Early 1942: Berigan asleep on the band bus in his notorious fur cap. This cap was the source of much hilarity on the bus. No matter how dire things may have been, Bunny still retained his sense of humor. The young woman over Bunny’s left shoulder is vocalist Kay Little.

The next night, the band played a dance date at Cole Auditorium in Norwalk, Ohio for the benefit of the Norwalk Police Department. They returned to the Nu-Elms for the evening of April 14. What happened the next day is not known, but they may well have played another one-nighter near Youngstown. They were at the Nu-Elms again on April 16 (Thursday) and on the 19th (Sunday), which was their last night there. Between these dates, they played at Granville College, Granville, Ohio on the 17th, and at Grove City College, Grove City, Pennsylvania, on the 18th. It appears that vocalist Kay Little, who was married to Berigan’s former male vocalist, Danny Richards, who had been drafted, left the band permanently in Youngstown. She was about half-way through her pregnancy. A new girl vocalist, Doris Bell, joined.

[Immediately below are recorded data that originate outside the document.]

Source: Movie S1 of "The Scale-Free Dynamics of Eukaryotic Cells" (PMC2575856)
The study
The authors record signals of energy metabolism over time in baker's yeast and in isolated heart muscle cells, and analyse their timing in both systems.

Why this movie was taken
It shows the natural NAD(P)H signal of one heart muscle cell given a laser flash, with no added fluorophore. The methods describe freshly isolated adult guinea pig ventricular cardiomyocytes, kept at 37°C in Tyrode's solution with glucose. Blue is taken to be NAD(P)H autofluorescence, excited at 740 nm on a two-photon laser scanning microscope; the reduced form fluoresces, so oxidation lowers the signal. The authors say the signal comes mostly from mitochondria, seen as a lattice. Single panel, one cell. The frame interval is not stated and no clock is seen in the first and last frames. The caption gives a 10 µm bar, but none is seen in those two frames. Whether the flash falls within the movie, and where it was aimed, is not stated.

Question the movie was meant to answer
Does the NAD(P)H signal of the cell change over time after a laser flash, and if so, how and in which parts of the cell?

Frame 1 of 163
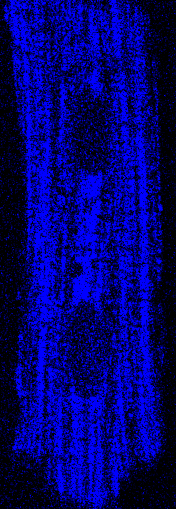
This heart muscle cell keeps its mitochondria in long rows between the contractile myofibrils, where they supply ATP close to the myosin and the calcium pumps that use it. Dehydrogenases load electrons onto NAD⁺, and the respiratory chain takes them off NADH to pump protons, so the mitochondrial NAD(P)H signal reports the balance between supply and use. The signal runs in lengthwise strands along the whole visible cell, with a dense mass along the midline, probably mitochondria packed between two nuclei. The nuclei are most likely the two dim ovals on the axis, which have few photons because they contain no mitochondria.

The experiment asks whether a laser flash disturbs this balance. In other cardiomyocyte work, local light-induced oxidative stress can open inner-membrane channels, depolarise mitochondria and speed NADH oxidation, sometimes spreading through the network as synchronised oscillations.

For now the mitochondria hold a substantial reduced pool at both ends and in the middle, and no patch of the lattice has clearly dropped out as oxidised. The cell is elongated with ordered strands, so it does not look hypercontracted. One frame cannot give the absolute redox level, nor show whether the flash has already come; the brightest strands may be saturated, which could hide small differences.

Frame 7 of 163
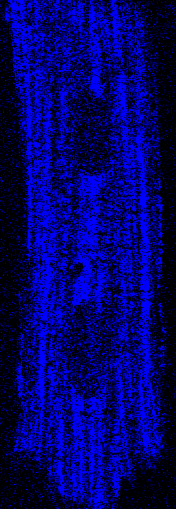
The mitochondria hold their starting redox balance through frame 4 and then begin to oxidise slightly, as if respiration starts to outrun NADH supply. The NAD(P)H signal of the cell is flat over frames 1–4, then falls step by step by about 6% over frames 5–7. The loss is small but larger than the scatter between the first frames, and it is seen in the strands and the midline mass while the probable nuclei do not follow it consistently. No patch drops out and no front crosses the lattice.

The dim axial ovals and the small dark pit beside the midline mass keep their place and outline. That persistence favours structural gaps without mitochondria, probably nuclei and perhaps a lipid droplet or vacuole, over mitochondria that have transiently oxidised. The strands also keep their spacing and the cell its length, so there is no sign of contraction.

A few mitochondria may be depolarising early, or the whole network may be drifting down together; the signal cannot separate these. It also does not show whether the flash has been delivered.

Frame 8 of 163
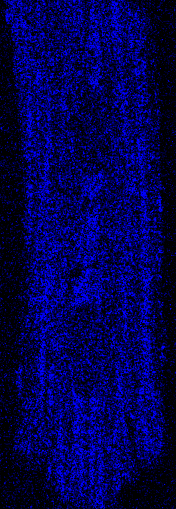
The mitochondria appear to have oxidised much of their NAD(P)H almost together, within a single frame interval. The signal falls along the lengthwise strands and in the midline mass, while the probable nuclei, already dim, lose little, so contrast between mitochondria and their surroundings shrinks. That selectivity favours a mitochondrial change over a uniform loss of excitation. The loss is much the same along the cell, about a quarter of the signal at both ends and in the middle, and no travelling front is resolved.

Probably the inner membranes depolarised across the network: with less proton back-pressure, the respiratory chain would draw electrons from NADH faster than dehydrogenases replace them. The slight decline just before could be the first mitochondria to go. Membrane potential is not measured here, and a sudden rise in ATP demand could also oxidise the pool, although the cell keeps its length and outline, with no visible contraction.

A focus shift or bleaching by the flash could also weaken the strands. Recovery with the same lattice would argue for reversible oxidation over bleaching; the flash itself remains unidentified.

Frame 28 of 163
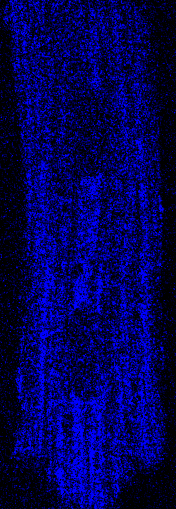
The mitochondria stay oxidised for most of this interval, then rebuild their NAD(P)H pool quickly. The strands fade a little further until about frame 21, creep up by some 7% to frame 27, and rise clearly in frame 28. The same strands and midline mass come back in place while the probable nuclei stay dim, which argues for reversible oxidation and against bleaching as the main cause of the earlier drop.

Soon after the oxidation the cell shortens briefly. In frames 9–10 the tapered tip, the nucleus beside it and the pit move toward the far end by graded amounts, under 1% of the visible length, and are back within a few frames. Depolarised mitochondria may have released calcium to the myofibrils; in mouse myocytes an uncoupler raises cytosolic calcium from mitochondria (PMC3857829). Calcium is not measured here.

Recovery is uneven: mitochondria near the tapered end, and next those in the midline mass, are clearly more reduced, while the opposite end lags. That could be regional timing or a spreading recovery, but no moving front is resolved. Probably the inner membranes repolarised, and restored back-pressure lets dehydrogenases refill NADH. A single fall and rise does not yet establish an oscillation.

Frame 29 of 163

There was now great concern in the band about Bunny’s rapidly failing health. Lead alto saxophonist George Quinty remembered the time the band was in Youngstown:

Berigan listens to his saxophone quartet – March 1942: L-R: Ed Lange, Walt Mellor, George Quinty and Neal Smith.

“We stayed at the Palace Hotel, and I remember Ella Fitzgerald coming in to hear Bunny, also the entire Henry Busse band. Busse offered me a job with his band, and when I told Bunny, he said, ‘Take it George, get some more experience and a reputation.’ I guess we all had realized that Bunny was a sick man by then, but we never dreamed that he might die soon, even though he looked haggard and his clothes were hanging on him. I don’t think Donna made things any easier for him either, the way she treated him. One day, my wife, Helen, asked him, ‘Bunny, what are you trying to do to yourself? A guy who’s so handsome and plays so beautifully.’ And all that Bunny replied was, ‘Ask Jimmy Petrillo about that.’ He loved his daughters and at the slightest excuse would bring out their photos that he always carried in his wallet. He was always so calm, nothing seemed to upset him. He used to tell me I was the only musician he’d ever met who did not drink or smoke. He was a strict Catholic and used to often go to Mass, but I think there was something wrong between Donna and him. It was ironic, really, because Don Palmer used to call her a lush. She’d call him up at any hour of day or night to get him to bring her some booze. He reckoned she made Bunny worse. His playing at the Elms was pretty bad.“(4)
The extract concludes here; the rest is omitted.